Mitchell S. Jackson receives the 2021 Jenkins Medal for Best Sportswriting award, a citation for Twelve Minutes and a Life: Ahmaud Arbery went out for a jog and was gunned down in the street. How running fails Black America, published by Runner’s World. In the piece, Jackson recounts the circumstances that led to Arbery’s murder and its stinging cultural legacy as Arbery, a 25-year old Black man, was pursued by armed white men and fatally shot while jogging in Glynn County, Georgia. Jackson’s piece also won the 2021 Pulitzer Prize in Feature Writing and the 2021 National Magazine Award in Feature Writing.
Hall of Fame running back Earl Campbell, a graduate of the Moody College of Communication, was named the Jenkins Medal Legend award winner.

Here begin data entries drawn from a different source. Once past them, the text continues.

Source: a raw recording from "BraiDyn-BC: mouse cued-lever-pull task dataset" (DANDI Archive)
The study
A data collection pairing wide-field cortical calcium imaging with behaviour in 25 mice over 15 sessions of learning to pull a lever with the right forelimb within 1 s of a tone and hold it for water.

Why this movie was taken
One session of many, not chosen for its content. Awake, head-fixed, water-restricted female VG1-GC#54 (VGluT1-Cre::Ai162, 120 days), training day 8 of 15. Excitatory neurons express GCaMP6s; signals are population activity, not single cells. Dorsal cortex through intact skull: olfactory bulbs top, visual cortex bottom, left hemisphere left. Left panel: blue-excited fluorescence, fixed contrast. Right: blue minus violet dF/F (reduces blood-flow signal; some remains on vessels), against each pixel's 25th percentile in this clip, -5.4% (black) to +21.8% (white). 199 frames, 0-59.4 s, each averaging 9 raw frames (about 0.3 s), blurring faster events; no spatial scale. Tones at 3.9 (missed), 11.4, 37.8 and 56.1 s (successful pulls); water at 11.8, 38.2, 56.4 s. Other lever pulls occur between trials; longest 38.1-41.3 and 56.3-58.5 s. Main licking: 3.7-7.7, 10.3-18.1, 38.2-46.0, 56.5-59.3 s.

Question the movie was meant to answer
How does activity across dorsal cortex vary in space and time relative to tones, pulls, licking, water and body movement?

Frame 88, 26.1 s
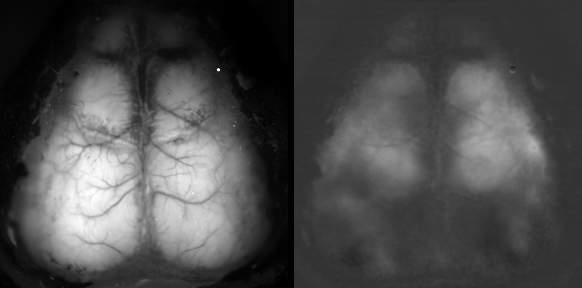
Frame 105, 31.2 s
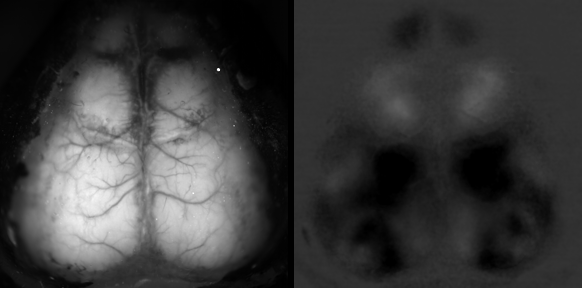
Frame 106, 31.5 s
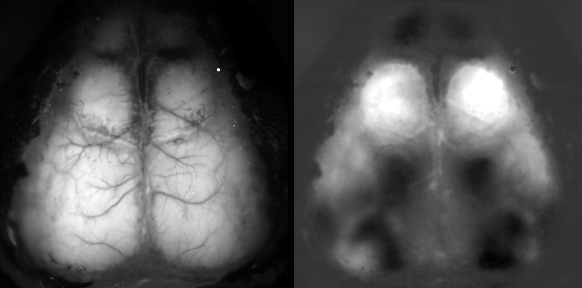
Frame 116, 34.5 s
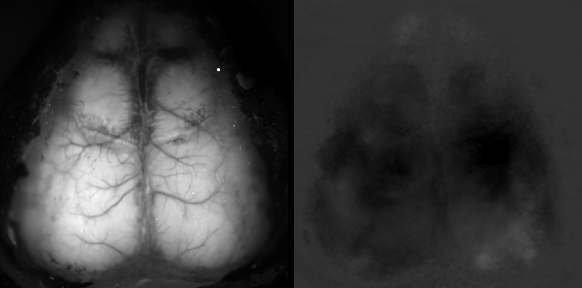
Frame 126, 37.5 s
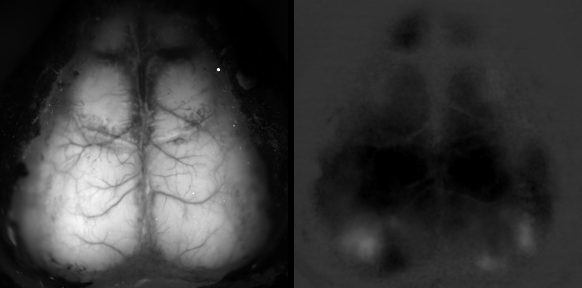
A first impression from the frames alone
Large bursts tend to follow directly from a widespread low, like down-to-up transitions in an awake mouse. Frames: a broad low immediately precedes several of the strongest events: 21.9 then 22.2 s, 37.5 then 37.8 s and 53.7 then 54.0 s in visual cortex, and 31.2 then 31.5 s in frontal cortex. Visual cortex is also low at 8.4 s before 9.0 s, and most cortex at 23.7 s before 24.3 s. Surges at 3.6 and 28.8-29.1 s build more gradually, so the rule is not universal. Established: quiet wakefulness can contain slow, locally synchronous silent-to-active transitions. Inference: the low and the burst may be two halves of one event, which different territories can express; the notes treat them separately.

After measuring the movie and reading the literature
Sudden cortical bursts often follow quiet spells
In one mouse's recording, 7 of 9 sudden bursts in visual cortex began while the rest of the cortex was unusually quiet, but this was weaker or absent in other mice and may mostly reflect that bursts and quiet both occur while the animal is still.

What could not be tested comes first. Whether these are down-to-up transitions needs electrical recordings; none exist here, and a slow calcium indicator averaged over 0.3 s and expressed against a 25th percentile cannot show silence. The state-matched test in the main movie is underpowered (4 quiet bursts) and did not reach significance (p 0.068).

What is seen. Visual cortex makes abrupt bilateral bursts, typically 10-20% dF/F in one frame, and frontal cortex one large burst. Before 7 of 9 visual bursts, cortex outside the visual area was in its lowest quarter; visual cortex itself was in only 4 of 9. So the first reader was right that a low usually comes before, but it lies chiefly in central, limb-related cortex rather than in the area about to fire. Before 37.8 and 54.0 s visual cortex was near baseline.

How general? In three sessions of this mouse the low exceeds surrogates with the same spectra. In three other mice it does not for visual bursts at the main threshold, and the mouse that hardly moved shows none at any threshold. Over six movies 21 of 50 visual bursts began from the lowest 15% of cortex-wide signal: more than 15%, yet a minority. Conversely 38 of 78 low runs were not followed by a burst within 0.6 s. Frontal bursts show the low in two of three movies with enough events.

Why? Central cortex is low whenever the mouse is neither pulling nor licking. Compared only with other quiet frames, the pooled low is small (p about 0.01), fades with a stricter definition of quiet (p 0.07-0.36), and weakens when frames are matched for the burst area's level (central p 0.067 or 0.45). A shared quiet state plus selecting steep rises is the likeliest account, but this is inferred and the surrogate result in mouse 54 counts against it. Movement onset follows 5 of 9 visual bursts within 0.65 s (p 0.031), not repeated for visual bursts elsewhere, though frontal bursts in one movie show it. Some lows follow a previous burst.

Could processing produce it? Projection: wide-field light mixes depth and neighbouring tissue, so breadth of a low is uncertain. Averaging: 0.3 s bins hide brief events and can make rises seem instantaneous, but would tend to raise, not lower, a pre-burst frame. Excerpting: one minute per session, so counts are small. The baseline does not affect ranks; clipping hides depth.

Nearest opened work, PMC9671502, reports a negative phase before self-initiated pulls. Left as new is only the pairing with visual bursts, in one mouse.

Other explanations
1) Down-to-up transition in wake, about 18%. For: abrupt rises; lows beyond phase surrogates in mouse 54; local slow activity in quiet wake is known (PMC6331430). Against: depth does not predict peak; 3 of 9 bursts start above visual median; absent for visual bursts in the stillest movie, rec_16131038, where it should be clearest. The deciding test (silence before bursts in electrical recordings) cannot be run. 2) Movement or arousal onset ending stillness, about 15%. For: 5 of 9 visual bursts followed by a pull or lick onset within 0.65 s (null 0.26, p 0.031); frontal bursts in rec_16131121 likewise (0.43 of 14 vs 0.20, p 0.015); arousal transiently depolarises V1 (PMC5883328). Against: no such link for visual bursts in the five other movies; after 9.0, 24.3 and 54.0 s the next onset is 1.3-2.3 s away. 3) Rebound from the previous burst's undershoot: bursts at 20.1, 22.2, 24.3 s are 2.1 s apart with troughs between; lows at 30.9 and 55.5 s follow 29.1 and 54.0 s. Explains some lows, not 37.5 or 53.7 s; about 4% as main cause. 4) Residual blood-flow signal, about 3%: too small and slow, though it may deepen post-burst troughs. 5) Epileptiform activity: not tested here; the paper reports finding no aberrant short large events.

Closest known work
Nearest opened: PMC9671502 (passages): wide-field calcium imaging in self-initiated lever-pull mice; after a lockout a single negative phase begins about 5 s before pulls, limb cortex most informative, visual least. Same: negative cortical phase in stillness before an event, limb cortex prominent. Differs: aligned to pulls, seconds long, no spontaneous visual bursts. PMC6331430 (opened, passages): review of large slow fluctuations in quiet wake, which can be local (V1 vs barrel cortex); electrical, not calcium. PMC9722264 (opened, passages): bursts alternating with silent periods, chiefly under anaesthesia, noted as possible in awake rest. PMC5883328 (opened, passages): arousal depolarises then hyperpolarises V1. PMC7758730 (not opened, abstract): wide-field low-frequency fluctuations suppressed with engagement. Left as new: only the pairing of a non-visual low with bilateral visual bursts, in one mouse; I did not find that exact pairing in print.

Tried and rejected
Duplicate frames: none. Blood flow as main source: unlikely. 'Visual cortex is always low before its own burst': rejected, 4 of 9. Deeper low gives bigger burst: not supported. Tone as trigger: 2 of 9 near a tone. Visual bursts announce actions generally: main movie only. Threshold dependence: main result stable at 4-10%. Circular shift judged too weak alone because it ignores state and selection; hence surrogates and quiet- and level-matched nulls. Corrected from my first version: 'the other movies do not repeat the action link' was too wide, since frontal bursts in rec_16131121 do; and level matching weakens rather than fully removes the effect.

Where Are They Now: Recent Moody Graduates
Kevin Robbins, CSCM Associate Director and Professor in the School of Journalism and Media, led a roundtable discussion with five recent graduates of the Moody College of Communication who are working in various capacity in sports journalism and sports media. Participants include:
- Andres Farrera, Stan Richards School of Advertising & Public Relations (2019), Corporate Account Executive, St. Louis FC
- Rachel Goodman, School of Journalism and Media (2016), Associate Producer, NBC Sports
- Shivam Patel, Department of Communication Studies (2019), Founder and Host, Patel Pick and Roll Sports, Media and Promotions
- Christine Taylor, Department of Radio-TV-Film (2020), Production Assistant, CBS Sports
- Jeremy Thomas, School of Journalism and Media (2015), Multimedia Journalist, KTRE-TV
The Frank Deford Lecture in Sports Journalism
The Center for Sports Communication and Media hosts the Frank Deford Lecture in Sports Journalism every April on the UT-Austin campus to hear leading professionals address the pressing cultural issues of the day. Named after the iconic journalist who left substantial bodies of work in print, radio and television at the time of his death in 2017, the Deford Lecture offers Moody College students access to the leading sports journalists of the day.

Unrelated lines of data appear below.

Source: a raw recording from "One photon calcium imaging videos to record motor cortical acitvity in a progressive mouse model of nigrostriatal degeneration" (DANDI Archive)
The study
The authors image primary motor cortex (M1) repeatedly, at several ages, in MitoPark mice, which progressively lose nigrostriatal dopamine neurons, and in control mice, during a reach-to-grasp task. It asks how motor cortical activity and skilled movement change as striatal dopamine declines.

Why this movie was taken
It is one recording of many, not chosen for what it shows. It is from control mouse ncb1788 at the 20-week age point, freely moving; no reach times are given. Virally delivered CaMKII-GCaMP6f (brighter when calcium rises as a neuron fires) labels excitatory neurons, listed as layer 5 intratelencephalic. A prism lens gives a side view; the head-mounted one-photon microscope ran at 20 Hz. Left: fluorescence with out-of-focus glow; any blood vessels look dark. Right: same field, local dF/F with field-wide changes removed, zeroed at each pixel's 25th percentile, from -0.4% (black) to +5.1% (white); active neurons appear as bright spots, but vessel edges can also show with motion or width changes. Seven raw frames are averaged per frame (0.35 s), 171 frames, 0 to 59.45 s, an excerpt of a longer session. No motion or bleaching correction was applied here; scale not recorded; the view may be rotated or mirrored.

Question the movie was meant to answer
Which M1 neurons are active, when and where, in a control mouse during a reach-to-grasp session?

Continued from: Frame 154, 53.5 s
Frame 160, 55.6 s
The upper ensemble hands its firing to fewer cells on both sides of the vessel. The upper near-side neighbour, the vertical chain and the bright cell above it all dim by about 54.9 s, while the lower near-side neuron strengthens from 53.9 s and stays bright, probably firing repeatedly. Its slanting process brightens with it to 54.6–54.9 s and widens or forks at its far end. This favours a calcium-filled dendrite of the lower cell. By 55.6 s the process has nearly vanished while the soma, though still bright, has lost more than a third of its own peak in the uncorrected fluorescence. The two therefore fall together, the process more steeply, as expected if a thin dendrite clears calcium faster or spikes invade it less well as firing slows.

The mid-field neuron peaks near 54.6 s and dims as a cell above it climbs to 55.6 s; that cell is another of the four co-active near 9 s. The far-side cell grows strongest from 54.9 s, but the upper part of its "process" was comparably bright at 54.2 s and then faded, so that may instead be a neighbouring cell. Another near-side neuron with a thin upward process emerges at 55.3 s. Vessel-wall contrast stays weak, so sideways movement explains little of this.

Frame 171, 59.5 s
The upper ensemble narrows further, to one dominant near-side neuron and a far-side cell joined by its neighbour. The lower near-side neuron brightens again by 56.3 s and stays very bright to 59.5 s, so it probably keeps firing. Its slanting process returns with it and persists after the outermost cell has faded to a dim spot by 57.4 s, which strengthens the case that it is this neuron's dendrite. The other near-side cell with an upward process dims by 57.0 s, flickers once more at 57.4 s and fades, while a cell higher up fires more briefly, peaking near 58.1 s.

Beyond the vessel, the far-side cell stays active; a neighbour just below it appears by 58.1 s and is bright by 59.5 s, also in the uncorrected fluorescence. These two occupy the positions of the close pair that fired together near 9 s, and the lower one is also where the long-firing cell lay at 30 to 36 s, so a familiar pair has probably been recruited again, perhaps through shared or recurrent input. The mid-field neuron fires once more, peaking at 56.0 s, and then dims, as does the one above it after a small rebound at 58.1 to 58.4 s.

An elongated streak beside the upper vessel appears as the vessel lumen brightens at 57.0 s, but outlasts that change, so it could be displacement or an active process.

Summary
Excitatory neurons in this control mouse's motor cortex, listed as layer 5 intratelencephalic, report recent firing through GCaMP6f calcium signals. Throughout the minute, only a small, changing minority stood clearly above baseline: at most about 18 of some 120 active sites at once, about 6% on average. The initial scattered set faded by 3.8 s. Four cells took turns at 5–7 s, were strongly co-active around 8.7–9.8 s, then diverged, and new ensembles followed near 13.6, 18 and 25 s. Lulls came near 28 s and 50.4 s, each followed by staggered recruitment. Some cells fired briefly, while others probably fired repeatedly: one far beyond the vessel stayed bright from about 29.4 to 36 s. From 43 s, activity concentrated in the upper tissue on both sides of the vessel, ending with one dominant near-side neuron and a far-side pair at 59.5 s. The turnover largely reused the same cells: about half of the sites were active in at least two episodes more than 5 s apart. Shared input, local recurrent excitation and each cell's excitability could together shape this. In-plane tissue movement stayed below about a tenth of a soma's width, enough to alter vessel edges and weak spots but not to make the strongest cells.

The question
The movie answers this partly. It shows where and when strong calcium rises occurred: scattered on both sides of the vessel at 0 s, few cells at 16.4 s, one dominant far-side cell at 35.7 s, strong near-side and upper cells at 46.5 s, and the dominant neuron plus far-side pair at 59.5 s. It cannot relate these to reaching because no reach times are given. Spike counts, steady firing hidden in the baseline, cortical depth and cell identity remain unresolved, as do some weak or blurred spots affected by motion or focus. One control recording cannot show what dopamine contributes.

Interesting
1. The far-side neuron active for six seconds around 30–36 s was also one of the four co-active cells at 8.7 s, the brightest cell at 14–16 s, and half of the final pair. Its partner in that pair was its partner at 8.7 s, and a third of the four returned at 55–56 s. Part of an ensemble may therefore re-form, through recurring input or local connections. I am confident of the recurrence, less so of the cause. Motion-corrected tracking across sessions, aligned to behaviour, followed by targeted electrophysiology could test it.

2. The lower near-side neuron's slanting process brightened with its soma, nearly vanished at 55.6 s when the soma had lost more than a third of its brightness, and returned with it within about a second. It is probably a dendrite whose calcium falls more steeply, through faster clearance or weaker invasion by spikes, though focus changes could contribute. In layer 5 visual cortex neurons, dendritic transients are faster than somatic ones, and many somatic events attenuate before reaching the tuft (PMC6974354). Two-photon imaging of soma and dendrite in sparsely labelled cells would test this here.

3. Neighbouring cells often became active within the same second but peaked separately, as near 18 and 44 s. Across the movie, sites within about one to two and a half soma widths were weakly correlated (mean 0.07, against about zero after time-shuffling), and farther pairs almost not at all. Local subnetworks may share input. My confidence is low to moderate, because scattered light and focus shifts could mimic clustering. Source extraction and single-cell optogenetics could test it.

The Dan Jenkins Medal for Excellence in Sportswriting
The Center for Sports Communication and Media hosts the Dan Jenkins Medal for Excellence in Sportswriting as a celebration of the craft and history of sportswriting. Named in honor of the legendary Texan and one of the most accomplished sportwriters of his generation, the Jenkins Medal is awarded annually at a dinner every fall.